Sicché, più che lo scialbo titolare del Mef, quanto colpisce dal punto di vista antropologico è il profilo da “ultima raffica” del confindustriale; riprova di un tangibile passaggio di testimone nel personale guida dell’organizzazione datoriale.

Dal Dopoguerra fino agli anni Ottanta tale vertice fu appannaggio di esponenti dell’aristocrazia industriale e finanziaria. Da Angelo Costa a Furio Cicogna, da Giovanni Agnelli a Vittorio Merloni passando per Guido Carli. Gente spesso sul blasé, che si considerava destinata per diritto di nascita a regnare sulla moltitudine plebea del popolo italiano. Congenita arroganza, di cui sopravvivono tracce nelle pretese dei discendenti della genia, sopravvissuti al tempo e alla stessa impudente volagerie degli antenati. Che comunque andavano in giro per il mondo e vi frequentavano selettivamente i pari grado.

Usciti dalla scena lorsignori, venne il turno dei “professionisti dell’associazionismo”, inaugurato nel 1992 dal tipografo romano Luigi Abete. Personaggi in carriera – da Emma Marcegaglia a Montezemolo, all’ultimo Vincenzo Boccia – cresciuti nei corridoi del palazzone nero di viale dell’Astronomia all’Eur e ormai immersi nel politicismo collusivo del tempo.

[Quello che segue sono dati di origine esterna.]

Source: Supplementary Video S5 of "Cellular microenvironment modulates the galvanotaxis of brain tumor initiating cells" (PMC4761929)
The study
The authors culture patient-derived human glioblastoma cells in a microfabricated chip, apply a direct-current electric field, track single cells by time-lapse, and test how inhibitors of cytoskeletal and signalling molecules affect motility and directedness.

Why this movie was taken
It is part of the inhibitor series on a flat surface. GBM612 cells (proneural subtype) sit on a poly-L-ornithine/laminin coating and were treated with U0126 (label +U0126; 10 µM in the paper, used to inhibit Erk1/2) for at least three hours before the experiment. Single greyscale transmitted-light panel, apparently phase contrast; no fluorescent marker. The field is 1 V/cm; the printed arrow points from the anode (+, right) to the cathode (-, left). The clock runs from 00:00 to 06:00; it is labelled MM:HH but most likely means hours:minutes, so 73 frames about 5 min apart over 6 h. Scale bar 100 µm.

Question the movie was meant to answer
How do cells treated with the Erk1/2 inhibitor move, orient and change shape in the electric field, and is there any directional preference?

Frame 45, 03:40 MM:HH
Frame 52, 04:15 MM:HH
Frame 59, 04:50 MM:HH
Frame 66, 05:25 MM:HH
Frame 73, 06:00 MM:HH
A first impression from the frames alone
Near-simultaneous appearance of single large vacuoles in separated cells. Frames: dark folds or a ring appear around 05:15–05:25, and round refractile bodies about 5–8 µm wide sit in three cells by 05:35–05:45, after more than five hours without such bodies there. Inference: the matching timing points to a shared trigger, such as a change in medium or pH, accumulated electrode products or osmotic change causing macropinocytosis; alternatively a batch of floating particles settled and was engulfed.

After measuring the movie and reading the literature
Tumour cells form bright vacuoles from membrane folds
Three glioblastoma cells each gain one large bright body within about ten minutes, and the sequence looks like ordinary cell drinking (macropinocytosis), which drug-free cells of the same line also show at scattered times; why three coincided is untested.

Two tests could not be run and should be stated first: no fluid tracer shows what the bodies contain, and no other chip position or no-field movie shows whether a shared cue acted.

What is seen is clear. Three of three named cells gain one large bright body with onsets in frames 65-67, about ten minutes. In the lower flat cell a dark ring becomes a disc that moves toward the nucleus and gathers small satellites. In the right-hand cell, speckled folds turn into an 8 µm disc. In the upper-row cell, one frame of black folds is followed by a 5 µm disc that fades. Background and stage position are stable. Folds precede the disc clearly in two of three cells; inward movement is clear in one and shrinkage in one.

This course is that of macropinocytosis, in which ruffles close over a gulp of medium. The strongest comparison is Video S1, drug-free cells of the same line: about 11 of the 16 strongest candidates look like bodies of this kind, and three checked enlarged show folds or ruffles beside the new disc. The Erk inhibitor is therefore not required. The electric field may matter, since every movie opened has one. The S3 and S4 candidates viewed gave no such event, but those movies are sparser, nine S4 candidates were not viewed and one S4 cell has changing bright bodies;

Tanto da coltivare frequentazioni (e non solo) con la fauna di partito prevalentemente romana. Conclusi i loro trade-off, anche i carrieristi di Confindustria hanno sgombrato la scena.

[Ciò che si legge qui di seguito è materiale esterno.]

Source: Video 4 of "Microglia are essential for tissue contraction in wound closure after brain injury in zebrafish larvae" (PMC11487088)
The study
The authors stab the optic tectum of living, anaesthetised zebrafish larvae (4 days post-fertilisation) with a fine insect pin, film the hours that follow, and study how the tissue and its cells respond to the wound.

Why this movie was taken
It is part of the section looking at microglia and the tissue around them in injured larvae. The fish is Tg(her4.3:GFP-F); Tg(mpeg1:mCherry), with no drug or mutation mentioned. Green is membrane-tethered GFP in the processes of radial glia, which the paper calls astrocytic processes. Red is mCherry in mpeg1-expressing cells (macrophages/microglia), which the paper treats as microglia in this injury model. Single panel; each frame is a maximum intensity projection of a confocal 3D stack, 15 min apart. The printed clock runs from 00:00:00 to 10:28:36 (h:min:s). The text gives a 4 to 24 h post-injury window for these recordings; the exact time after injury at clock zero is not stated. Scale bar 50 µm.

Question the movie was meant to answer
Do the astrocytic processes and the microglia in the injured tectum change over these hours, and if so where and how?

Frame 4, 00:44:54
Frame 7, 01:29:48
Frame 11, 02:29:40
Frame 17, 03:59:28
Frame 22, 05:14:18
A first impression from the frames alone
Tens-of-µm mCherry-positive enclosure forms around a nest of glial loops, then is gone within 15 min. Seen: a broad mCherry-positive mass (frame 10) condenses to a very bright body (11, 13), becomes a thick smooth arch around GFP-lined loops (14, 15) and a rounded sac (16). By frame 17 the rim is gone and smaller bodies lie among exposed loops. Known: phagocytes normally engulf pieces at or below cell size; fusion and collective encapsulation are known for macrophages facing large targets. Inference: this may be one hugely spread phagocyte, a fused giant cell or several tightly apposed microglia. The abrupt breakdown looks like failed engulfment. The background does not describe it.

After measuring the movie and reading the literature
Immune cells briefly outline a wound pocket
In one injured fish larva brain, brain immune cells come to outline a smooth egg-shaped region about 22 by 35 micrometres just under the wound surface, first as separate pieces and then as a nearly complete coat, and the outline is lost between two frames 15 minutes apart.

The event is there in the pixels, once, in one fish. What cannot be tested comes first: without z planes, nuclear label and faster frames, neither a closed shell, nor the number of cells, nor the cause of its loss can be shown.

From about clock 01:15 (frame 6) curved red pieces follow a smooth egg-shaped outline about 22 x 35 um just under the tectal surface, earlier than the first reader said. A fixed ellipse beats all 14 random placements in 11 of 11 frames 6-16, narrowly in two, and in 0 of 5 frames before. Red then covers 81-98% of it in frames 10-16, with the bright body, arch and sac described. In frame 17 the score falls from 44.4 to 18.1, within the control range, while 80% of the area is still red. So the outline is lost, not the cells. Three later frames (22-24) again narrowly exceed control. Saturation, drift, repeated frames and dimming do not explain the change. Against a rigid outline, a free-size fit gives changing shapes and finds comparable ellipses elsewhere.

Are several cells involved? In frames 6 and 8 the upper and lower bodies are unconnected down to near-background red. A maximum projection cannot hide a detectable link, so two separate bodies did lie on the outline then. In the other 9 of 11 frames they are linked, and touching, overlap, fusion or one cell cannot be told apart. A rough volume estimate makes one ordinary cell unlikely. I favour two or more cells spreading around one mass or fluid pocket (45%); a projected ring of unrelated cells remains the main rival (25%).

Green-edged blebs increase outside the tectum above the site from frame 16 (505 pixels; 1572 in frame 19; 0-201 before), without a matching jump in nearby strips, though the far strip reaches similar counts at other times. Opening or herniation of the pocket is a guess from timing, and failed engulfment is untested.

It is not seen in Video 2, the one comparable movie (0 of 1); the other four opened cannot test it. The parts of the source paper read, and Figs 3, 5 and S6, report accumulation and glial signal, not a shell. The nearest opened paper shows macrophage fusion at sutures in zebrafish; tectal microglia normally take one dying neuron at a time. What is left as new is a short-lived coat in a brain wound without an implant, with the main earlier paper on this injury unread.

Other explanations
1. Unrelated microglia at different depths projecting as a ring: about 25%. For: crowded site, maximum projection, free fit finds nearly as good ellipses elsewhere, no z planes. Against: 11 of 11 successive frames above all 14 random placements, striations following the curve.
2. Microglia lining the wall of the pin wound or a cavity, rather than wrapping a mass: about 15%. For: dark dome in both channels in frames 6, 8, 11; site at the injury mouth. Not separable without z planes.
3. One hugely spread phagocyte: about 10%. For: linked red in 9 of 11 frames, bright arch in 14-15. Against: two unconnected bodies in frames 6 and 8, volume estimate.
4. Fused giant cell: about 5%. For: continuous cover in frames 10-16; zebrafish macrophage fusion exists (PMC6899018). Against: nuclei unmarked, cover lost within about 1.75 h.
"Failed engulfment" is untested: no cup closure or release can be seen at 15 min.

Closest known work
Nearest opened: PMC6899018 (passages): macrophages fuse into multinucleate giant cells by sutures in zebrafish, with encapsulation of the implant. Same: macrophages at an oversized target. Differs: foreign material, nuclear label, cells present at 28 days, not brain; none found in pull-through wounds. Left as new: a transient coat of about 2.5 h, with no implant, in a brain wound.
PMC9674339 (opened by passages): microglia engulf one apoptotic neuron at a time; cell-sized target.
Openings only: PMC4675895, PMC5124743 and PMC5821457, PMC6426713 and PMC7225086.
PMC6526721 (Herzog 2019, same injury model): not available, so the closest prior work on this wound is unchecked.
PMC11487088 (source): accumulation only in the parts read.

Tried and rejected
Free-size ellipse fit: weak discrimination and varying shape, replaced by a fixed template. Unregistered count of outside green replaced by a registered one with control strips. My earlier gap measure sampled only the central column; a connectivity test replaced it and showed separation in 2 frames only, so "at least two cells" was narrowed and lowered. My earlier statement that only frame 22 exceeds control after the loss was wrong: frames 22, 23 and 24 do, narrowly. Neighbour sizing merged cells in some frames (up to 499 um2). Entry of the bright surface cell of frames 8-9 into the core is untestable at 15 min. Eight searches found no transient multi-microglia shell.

Ora assistiamo con Bonomi all’infuriare di un tardivo vento del nord, che reca con sé gli umori risentiti di un pezzo di mondo dell’impresa sinora tenuto ai margini: i padroncini. Ed è quasi scontato che il nuovo capo venga dalla Padania profonda e dalle sue Confindustrie locali, incubatrici di un sentire consolidatosi ormai da tempo. Innanzitutto i nuovi rampanti frequentano sempre e solo se stessi. Situazione che produce gravi distorsioni nelle loro capacità visive. Da qui la sensazione di solitudine in un paese sostanzialmente ostile (appunto, “antindustriale”), lenita con le conferme tratte dalle frequentazioni circoscritte ai loro colleghi; il senso di straordinarietà in quanto portatori di una cultura pragmatica che li eleva dalla chiacchiericcio inconcludente italiota e relativa retorica (“rimbocchiamoci le maniche” ti dicono in Assolombarda, “alura föm” tra Bergamo e Brescia). Effetto compulsivo derivante è una sorta di “sindrome dell’indaffarato”, che smaschera il loro vero retroterra culturale: non imprenditoriale bensì artigianale. La bottega in cui il maestro artigiano non fa fare ma esegue in prima persona.

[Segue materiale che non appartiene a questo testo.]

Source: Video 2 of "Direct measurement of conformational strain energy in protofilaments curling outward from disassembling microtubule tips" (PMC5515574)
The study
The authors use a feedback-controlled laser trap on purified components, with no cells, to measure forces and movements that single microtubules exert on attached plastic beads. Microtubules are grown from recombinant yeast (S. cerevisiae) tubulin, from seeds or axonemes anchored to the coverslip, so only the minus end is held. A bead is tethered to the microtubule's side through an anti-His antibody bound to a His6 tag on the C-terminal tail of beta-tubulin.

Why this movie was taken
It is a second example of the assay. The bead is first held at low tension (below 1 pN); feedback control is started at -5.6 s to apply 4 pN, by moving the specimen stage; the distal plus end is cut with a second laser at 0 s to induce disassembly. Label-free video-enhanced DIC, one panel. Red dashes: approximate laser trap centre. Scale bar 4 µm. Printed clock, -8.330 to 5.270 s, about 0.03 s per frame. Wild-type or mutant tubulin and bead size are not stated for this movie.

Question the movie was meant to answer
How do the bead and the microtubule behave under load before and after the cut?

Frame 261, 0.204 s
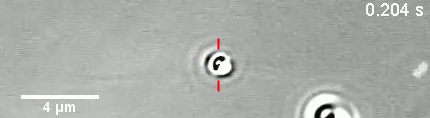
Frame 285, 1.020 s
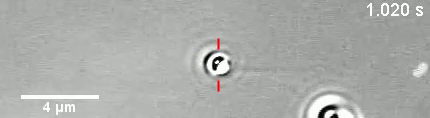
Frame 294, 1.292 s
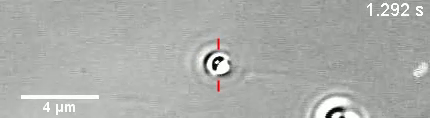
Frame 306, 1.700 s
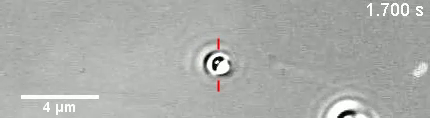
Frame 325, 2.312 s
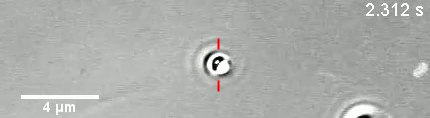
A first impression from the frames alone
The severed piece may be shortening from its new minus end, which my notes treated as probably stable. Seen: from about 0.6 to 3.6 s the bead-facing end of the faint piece stays roughly 1.5-3.5 µm from the bead, or moves slightly away, while the stage travels about 3.4 µm, mostly anchor-ward. Established: fluid in a closed chamber moves with the stage, so a free polymer of fixed length should be carried anchor-ward. Inference: in the chamber's frame, the bead-facing end has therefore receded by several micrometres. After the stage stops at about 3.5 s, the visible end seems to recede further along nearly the same slanted track (3.71, 4.08, 4.49 s) until only a trace remains at 5.27 s. By eye both phases suggest roughly 1.5-2 µm/s or a little more, similar to the anchored plus end, and a piece of about 9 µm would then be nearly gone by the end. The large late rotation (nearly horizontal to roughly 45 degrees within about 2 s) is also easier to explain for a shorter rod, because rotational diffusion rises steeply as length falls. Newly cut minus ends are usually reported as stable, so fast minus-end loss in yeast tubulin would be notable. Axial diffusion, residual flow, defocus, or a different polymer could each imitate it, and the distal end is off-field or too faint to see.

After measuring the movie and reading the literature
Cut microtubule piece drifts; fast shortening not shown
In one movie the loose piece of a laser-cut microtubule seems to recede from its cut end, but drift, turning and loss of focus explain this better than fast shortening, though slower or delayed shortening cannot be ruled out.

Three tests the question needs could not be made: both ends followed together, fluid velocity beside the piece, and a repeat. This rests on one freed piece in one movie; 0 of 2 other movies could test it.

When a microtubule is cut, the anchored part gains a new plus end, which falls apart within seconds, and the freed part gains a new minus end. The first reader suggested the freed part also shortens from that minus end, at 1.5-2 µm/s.

What is seen is partly right. After background subtraction the piece is clear. While the stage carries the chamber about 3.5 µm toward the anchor, its bead-facing end stays near one image position. After the stage stops, the visible end withdraws for about a second.

Four measurements speak against fast shortening.
1. From 0.05 to 0.85 s, stage still, the end stays at 174-186 px in 7 of 7 blocks; the proposed rate needs 23-31 px. Bead rings limit this, and no inserted-recession control was run.
2. The far tip is in the field, so starting length is about 7.5-9 µm. At 3.6 s, clear of the label, 4.5 µm is visible before the border, capping mean loss from the cut at about 1.2 µm/s. About 6 µm at 3 s would cap it near 1.0, but part crosses the label. A delayed start loosens these caps to about 1.3-1.6.
3. The late withdrawal fluctuates, then levels off. The middle stretch fades to background around frames 401-403 and a line returns at 410-413. Lost polymer would not come back; defocus would. It happened once, and identity is inferred.
4. Angular steps in frames 363-404 match about 8 µm and are half those expected for 5 µm. Wall drag or sticking could mimic this, and the jump at 406-409 lies outside it.

Against my own reading: a full-length rod in fluid moving with the stage must have lagged about 3 µm, about 1.7 standard deviations; the withdrawal in frames 364-391 (2.2 µm) is about 2.2; and the turn between frames 347 and 363 about 1.8. Lagging fluid, visibility changes or slow shortening could each contribute. Texture moving with the stage may be coverslip-bound. Slow or delayed loss is not excluded.

The source passages and opened figures treat only the anchored part, as do passages of the 2022 follow-up PMC9799970.

Conclusion: the retreat is best read, as inference, as diffusion, rotation, defocus and cropping. Fast minus-end loss is not supported; interest is low.

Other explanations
(a) Minus-end loss at 1.5-2 µm/s, as proposed: about 4%. For: lack of carry; withdrawal at 3.6-4.4 s. Against: static end at first, 4.5 µm left at 3.6 s, levelling off after frame 391, slow angular steps. If loss began only at about 0.85 s, lengths alone exclude this range only narrowly.
(b) Slower or delayed minus-end loss, about 0.3-1.4 µm/s: about 14%. For: it reduces the required lag and withdrawal; span of about 6.8 µm at 311-315. Against: that span crosses the label; angular steps favour about 8 µm, though wall drag or brief sticking could slow a shorter rod. Not excluded.
(c) Fluid lagging the stage or residual flow: compatible with the best explanation; untested.
(d) Plus-end shortening: about 5%; far end hidden or off-field after about 2 s.
(e) A different polymer entering view: about 5%; track mostly continuous through frames 281-330, but contrast is weak at 285-290, 306, 355-361 and 401-407, so identity, especially of the line at 410-415, is inferred.

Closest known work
Nearest opened: PMC9799970 (passages): same assay, yeast and bovine tubulin, laser-trimmed plus ends measured; passages found do not report freed pieces or new minus ends. PMC10450741 (passages): severing creates fresh minus ends that KIF2A slowly depolymerises; different tubulin, depolymerase present. PMC10945504 (one passage): polymerisation at both ends; no severing result there. PMC5079405 (passages): review; no severed-end measurement in them. Stability of newly cut minus ends (Walker 1989; Tran 1997) is from memory; neither was returned by searches. Nothing is left as a demonstrated new result; yeast cut-minus-end rate remains an open question here.

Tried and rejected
Whole-movie median background (ghost lines), replaced by phase-specific backgrounds. Free debris as flow marker: texture moves about 0.85 px/frame with the stage but may be coverslip-bound. Far end in frames 286-320: hidden by scale bar and label. Line fits at frames 387-407 are low-contrast and weigh little, for or against. Video 1 as a repeat: piece not followable. Not run: inserted-recession control for the static-end test; simulation of fitting error and wall drag for the angular test.

Questi presunti uomini del fare oggi avanzano la pretesa di sedersi a capotavola nella discussione sull’uscita dalla crisi del Paese. Di certo non rendendosi conto che il primo punto di crisi sono proprio loro, gestori fallimentari della decadenza industriale. E i dati della catastrofe, che va addebitata all’imprenditoria nazionale, derivano proprio dalle analisi fornite da Confindustria centrale. A partire dalla ricerca (datata 1999) sul nanismo d’impresa, che svelava le magagne di un familismo industriale che blocca lo sviluppo per incapacità a governarlo. Quel padronato in serrata degli investimenti almeno dalla metà degli anni Settanta (la quota del capitale sul totale del valore aggiunto, per quanto riguarda il settore manifatturiero, scende dal 38% del 1960 al 25% del 1975). Con conseguente blocco nel rinnovamento delle merceologie; circoscritte alle canoniche “Tre Effe” (faschion, food, furniture: moda, alimentare, arredamento). Difatti – stando alle stime del Mise – la posizione italiana dell’ultimo decennio nel ranking mondiale è passata dall’ottava casella del 2006 (3,5%) alla decima del 2015 (2,8%). Il Centro Studi di Confindustria aggiunge al quadro deprimente un’ulteriore pennellata, osservando come sia almeno dal 2000 che si allarga la forbice tra l’Italia manifatturiera e il resto del Mondo; un settore che si è espanso complessivamente del 36,1%, mentre qui da noi si restringeva del 25,5%.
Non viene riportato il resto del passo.